Material for this exercise.
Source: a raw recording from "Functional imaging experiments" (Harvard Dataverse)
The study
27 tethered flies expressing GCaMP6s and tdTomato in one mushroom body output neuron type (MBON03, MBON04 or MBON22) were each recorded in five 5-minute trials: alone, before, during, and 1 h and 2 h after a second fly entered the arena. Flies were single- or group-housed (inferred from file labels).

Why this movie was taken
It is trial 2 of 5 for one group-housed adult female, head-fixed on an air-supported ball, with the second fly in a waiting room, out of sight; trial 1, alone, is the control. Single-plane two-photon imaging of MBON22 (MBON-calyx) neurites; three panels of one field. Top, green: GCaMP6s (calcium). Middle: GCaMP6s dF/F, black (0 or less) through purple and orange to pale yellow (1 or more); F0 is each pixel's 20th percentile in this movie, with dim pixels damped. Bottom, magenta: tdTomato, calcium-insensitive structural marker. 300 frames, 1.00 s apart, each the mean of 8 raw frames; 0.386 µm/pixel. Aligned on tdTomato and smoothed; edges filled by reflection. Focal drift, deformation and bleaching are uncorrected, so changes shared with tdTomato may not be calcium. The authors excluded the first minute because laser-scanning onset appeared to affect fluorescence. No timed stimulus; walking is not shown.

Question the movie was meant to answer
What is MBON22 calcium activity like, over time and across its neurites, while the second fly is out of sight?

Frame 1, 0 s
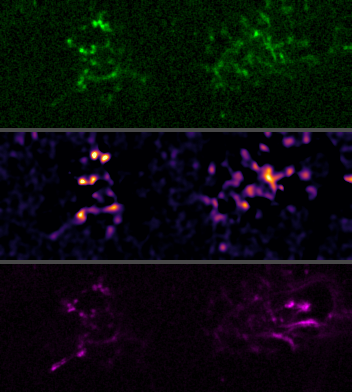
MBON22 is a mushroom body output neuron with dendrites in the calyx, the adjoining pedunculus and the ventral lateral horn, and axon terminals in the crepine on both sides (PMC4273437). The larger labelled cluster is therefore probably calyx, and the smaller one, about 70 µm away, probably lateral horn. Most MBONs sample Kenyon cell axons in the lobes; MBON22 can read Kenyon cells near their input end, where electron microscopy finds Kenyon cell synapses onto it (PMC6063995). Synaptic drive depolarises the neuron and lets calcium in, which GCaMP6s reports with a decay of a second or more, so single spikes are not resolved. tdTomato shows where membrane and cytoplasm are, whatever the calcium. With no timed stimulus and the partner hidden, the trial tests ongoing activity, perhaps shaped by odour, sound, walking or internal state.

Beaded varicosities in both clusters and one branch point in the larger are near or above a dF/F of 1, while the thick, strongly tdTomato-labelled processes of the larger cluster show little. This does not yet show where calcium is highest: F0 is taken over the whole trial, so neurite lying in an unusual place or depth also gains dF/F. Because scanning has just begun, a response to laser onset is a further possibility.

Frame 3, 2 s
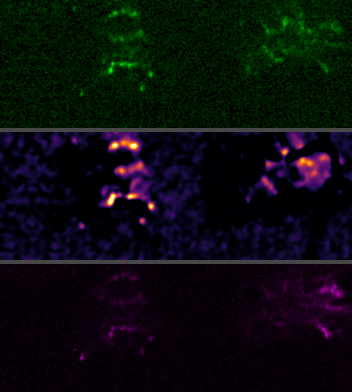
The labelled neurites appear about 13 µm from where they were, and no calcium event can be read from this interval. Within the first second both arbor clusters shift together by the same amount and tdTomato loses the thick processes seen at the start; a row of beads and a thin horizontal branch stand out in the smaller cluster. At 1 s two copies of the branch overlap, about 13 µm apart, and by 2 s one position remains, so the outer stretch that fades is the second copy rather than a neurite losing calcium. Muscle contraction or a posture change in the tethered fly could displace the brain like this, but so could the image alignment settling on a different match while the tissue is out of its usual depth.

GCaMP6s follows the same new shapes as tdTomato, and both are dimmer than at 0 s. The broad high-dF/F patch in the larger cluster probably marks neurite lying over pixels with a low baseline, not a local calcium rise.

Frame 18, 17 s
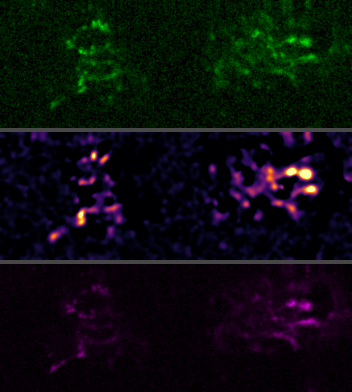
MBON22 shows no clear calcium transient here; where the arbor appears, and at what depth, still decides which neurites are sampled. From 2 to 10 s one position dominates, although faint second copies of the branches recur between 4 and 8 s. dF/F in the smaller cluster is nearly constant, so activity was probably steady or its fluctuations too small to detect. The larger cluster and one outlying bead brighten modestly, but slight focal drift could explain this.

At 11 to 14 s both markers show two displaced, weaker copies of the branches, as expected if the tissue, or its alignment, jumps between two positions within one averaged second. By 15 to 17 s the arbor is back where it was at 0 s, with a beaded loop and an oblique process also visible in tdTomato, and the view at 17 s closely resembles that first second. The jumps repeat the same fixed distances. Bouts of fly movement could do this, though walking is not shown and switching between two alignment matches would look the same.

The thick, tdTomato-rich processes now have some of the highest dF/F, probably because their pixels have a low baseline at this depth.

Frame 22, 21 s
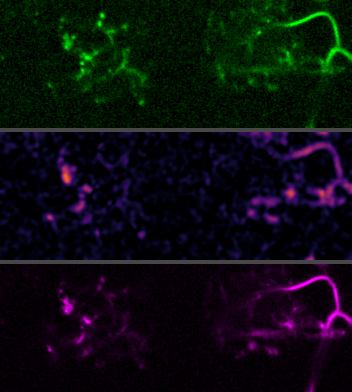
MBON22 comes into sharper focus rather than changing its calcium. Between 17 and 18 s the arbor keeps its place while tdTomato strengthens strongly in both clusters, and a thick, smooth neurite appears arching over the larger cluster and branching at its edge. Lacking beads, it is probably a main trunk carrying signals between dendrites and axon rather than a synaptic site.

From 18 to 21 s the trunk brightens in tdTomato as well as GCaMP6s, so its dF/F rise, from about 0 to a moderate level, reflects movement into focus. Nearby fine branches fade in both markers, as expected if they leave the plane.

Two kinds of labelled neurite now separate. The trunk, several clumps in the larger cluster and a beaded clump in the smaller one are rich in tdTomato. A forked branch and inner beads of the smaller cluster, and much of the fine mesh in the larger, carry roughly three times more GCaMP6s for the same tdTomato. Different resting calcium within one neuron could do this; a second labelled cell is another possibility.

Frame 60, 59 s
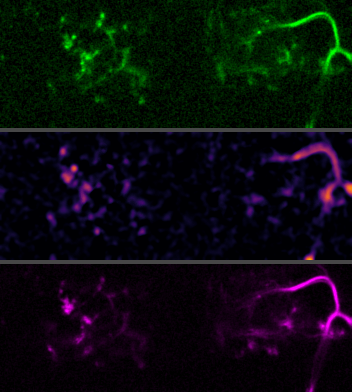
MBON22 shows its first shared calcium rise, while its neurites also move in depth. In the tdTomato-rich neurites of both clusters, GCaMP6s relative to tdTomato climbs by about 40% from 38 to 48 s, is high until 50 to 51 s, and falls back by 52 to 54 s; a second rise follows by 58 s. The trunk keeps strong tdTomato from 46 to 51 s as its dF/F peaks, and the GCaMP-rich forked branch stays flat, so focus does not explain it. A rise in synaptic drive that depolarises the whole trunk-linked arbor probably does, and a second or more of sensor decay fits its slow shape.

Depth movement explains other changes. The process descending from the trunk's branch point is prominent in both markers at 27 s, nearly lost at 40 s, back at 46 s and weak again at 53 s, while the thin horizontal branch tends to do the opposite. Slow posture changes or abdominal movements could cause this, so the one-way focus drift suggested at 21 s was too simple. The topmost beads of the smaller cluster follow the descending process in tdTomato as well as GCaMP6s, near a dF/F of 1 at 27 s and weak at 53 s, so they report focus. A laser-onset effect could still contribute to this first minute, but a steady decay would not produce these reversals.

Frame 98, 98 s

Activity.
Only the lines above starting at the one containing "Question the movie was meant to answer" and ending at the one containing "Frame 1, 0 s", both included, are to be returned, exactly as they read.

Expected output.
Question the movie was meant to answer
What is MBON22 calcium activity like, over time and across its neurites, while the second fly is out of sight?

Frame 1, 0 s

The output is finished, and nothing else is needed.